» TASK STATEMENT:
Look for the word "authors" in the material below. Copy each line that has it.
*** Opening of AVAILABLE DATA ***
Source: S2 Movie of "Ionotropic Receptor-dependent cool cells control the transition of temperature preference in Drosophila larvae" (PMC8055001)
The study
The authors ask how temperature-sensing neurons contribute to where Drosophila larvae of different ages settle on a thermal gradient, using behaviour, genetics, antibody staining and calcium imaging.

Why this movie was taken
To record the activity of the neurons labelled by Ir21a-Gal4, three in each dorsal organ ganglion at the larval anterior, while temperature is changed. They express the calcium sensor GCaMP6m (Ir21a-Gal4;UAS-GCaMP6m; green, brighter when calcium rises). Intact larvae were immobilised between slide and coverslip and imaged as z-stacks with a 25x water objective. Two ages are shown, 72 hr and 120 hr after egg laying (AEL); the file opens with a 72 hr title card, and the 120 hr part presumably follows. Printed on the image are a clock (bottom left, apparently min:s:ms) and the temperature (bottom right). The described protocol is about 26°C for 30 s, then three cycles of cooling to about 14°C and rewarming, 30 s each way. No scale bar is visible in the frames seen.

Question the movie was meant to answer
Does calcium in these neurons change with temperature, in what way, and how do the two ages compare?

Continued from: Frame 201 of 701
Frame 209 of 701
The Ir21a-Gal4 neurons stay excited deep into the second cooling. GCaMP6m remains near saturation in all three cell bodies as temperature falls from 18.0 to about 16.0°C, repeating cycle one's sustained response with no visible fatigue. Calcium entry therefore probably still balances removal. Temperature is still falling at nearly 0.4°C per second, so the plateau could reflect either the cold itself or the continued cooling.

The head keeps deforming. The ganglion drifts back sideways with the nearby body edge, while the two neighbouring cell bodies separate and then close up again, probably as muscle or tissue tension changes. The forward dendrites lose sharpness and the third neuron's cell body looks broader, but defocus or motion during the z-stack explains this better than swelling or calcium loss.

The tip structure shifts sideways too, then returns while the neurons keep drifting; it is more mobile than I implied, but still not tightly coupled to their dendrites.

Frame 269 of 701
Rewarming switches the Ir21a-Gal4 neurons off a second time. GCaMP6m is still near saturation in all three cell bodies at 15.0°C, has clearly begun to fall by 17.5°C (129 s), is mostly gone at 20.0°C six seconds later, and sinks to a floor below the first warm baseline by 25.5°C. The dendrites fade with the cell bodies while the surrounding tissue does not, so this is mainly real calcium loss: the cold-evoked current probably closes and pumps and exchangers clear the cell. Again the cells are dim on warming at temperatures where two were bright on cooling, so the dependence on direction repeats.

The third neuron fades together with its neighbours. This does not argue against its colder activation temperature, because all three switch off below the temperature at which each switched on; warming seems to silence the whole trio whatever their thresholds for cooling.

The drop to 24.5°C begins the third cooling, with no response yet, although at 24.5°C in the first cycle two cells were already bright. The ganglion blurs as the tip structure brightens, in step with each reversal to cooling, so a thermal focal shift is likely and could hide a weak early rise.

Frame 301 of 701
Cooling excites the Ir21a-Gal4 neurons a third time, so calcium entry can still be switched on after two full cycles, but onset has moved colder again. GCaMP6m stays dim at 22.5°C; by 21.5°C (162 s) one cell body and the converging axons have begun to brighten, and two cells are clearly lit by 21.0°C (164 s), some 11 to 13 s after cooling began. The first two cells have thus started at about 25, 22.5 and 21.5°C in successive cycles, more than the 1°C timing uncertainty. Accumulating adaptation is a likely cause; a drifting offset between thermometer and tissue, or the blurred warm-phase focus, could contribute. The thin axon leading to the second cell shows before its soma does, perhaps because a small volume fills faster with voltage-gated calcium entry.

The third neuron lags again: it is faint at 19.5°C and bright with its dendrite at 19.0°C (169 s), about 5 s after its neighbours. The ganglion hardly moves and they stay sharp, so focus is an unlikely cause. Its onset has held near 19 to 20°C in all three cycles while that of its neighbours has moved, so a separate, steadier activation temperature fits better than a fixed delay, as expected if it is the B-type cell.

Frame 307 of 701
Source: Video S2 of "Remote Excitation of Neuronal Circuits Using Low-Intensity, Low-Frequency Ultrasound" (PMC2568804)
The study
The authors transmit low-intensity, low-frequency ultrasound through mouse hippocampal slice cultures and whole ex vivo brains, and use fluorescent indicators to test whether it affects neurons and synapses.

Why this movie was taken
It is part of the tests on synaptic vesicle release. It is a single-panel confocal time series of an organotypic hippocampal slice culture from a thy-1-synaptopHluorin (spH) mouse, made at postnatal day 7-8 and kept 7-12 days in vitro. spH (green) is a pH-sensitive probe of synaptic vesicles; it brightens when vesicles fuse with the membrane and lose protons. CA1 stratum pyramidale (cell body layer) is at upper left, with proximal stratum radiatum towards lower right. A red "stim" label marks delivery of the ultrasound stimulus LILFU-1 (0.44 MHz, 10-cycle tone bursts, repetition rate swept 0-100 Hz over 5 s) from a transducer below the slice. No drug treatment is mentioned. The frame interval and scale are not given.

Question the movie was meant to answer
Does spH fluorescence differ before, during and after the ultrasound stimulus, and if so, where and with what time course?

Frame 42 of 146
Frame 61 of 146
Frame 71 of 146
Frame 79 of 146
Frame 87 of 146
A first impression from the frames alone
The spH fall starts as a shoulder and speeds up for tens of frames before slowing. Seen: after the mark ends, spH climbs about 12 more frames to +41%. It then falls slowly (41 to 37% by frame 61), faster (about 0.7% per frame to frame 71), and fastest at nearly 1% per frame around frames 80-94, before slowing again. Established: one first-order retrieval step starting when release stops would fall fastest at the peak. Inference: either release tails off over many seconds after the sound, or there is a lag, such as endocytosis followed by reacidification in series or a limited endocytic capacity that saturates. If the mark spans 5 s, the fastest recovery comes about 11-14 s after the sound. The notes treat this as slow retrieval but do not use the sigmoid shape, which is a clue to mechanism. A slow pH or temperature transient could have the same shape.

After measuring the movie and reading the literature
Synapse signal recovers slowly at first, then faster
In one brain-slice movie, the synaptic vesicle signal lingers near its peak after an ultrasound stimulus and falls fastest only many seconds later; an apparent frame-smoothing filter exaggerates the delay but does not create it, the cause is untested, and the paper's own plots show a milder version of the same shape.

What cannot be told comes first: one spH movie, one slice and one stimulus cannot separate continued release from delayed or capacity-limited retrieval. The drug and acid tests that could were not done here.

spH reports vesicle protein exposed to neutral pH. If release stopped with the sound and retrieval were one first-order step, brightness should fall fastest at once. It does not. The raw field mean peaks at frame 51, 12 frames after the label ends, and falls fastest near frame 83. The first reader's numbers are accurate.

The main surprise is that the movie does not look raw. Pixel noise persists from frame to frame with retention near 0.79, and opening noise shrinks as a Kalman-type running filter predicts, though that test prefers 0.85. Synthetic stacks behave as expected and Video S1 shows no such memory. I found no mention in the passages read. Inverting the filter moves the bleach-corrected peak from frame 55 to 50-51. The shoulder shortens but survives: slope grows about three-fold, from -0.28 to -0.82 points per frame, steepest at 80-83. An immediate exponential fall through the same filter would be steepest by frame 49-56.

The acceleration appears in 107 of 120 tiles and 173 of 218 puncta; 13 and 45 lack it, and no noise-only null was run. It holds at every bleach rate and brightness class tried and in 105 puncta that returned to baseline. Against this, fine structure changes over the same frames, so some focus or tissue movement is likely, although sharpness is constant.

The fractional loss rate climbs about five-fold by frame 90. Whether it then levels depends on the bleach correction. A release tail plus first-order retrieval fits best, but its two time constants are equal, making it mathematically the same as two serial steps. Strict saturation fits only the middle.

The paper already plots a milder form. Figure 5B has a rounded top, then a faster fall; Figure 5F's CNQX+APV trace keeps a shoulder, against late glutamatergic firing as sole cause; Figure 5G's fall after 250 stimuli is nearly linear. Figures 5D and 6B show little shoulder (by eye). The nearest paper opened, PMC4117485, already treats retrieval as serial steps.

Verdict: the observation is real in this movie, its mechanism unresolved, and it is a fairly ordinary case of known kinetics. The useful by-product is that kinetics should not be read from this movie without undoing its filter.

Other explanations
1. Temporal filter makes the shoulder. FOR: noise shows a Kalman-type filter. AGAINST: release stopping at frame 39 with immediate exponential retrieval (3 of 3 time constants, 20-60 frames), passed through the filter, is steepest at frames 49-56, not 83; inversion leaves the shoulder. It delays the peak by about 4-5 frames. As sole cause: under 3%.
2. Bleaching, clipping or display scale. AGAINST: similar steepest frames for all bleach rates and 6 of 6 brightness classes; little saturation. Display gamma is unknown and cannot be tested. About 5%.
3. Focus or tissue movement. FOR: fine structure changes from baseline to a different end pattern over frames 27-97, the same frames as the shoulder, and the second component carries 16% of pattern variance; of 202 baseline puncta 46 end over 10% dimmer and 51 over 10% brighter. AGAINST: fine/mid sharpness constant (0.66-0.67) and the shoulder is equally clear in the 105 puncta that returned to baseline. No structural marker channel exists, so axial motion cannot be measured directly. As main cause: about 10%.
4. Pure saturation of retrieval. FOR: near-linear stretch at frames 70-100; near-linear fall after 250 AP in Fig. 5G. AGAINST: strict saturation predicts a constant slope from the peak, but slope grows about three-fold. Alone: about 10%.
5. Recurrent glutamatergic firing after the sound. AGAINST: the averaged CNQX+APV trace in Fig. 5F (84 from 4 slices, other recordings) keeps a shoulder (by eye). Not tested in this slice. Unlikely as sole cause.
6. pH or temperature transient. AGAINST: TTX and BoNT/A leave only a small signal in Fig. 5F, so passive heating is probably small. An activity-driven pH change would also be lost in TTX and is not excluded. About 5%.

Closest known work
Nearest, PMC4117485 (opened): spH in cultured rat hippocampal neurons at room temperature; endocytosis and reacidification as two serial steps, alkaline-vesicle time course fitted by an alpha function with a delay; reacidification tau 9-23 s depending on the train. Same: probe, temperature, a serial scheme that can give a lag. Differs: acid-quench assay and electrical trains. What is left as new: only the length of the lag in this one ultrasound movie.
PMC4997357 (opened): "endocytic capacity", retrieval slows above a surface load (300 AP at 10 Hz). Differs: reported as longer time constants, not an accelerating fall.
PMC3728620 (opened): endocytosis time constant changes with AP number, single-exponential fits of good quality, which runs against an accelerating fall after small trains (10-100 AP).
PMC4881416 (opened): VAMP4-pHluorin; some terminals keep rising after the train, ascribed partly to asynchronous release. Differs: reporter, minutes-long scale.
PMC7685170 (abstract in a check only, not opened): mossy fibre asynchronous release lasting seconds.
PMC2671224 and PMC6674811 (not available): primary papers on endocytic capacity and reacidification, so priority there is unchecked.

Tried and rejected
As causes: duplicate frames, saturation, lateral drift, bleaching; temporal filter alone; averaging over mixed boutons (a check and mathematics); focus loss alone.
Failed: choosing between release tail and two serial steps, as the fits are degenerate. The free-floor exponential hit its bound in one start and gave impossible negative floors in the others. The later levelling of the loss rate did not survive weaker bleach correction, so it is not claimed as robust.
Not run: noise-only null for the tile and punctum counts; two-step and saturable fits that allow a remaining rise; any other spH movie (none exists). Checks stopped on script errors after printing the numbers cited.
*** Close of AVAILABLE DATA ***
» SOLUTION FOR THIS EXERCISE:
The authors ask how temperature-sensing neurons contribute to where Drosophila larvae of different ages settle on a thermal gradient, using behaviour, genetics, antibody staining and calcium imaging.
The authors transmit low-intensity, low-frequency ultrasound through mouse hippocampal slice cultures and whole ex vivo brains, and use fluorescent indicators to test whether it affects neurons and synapses.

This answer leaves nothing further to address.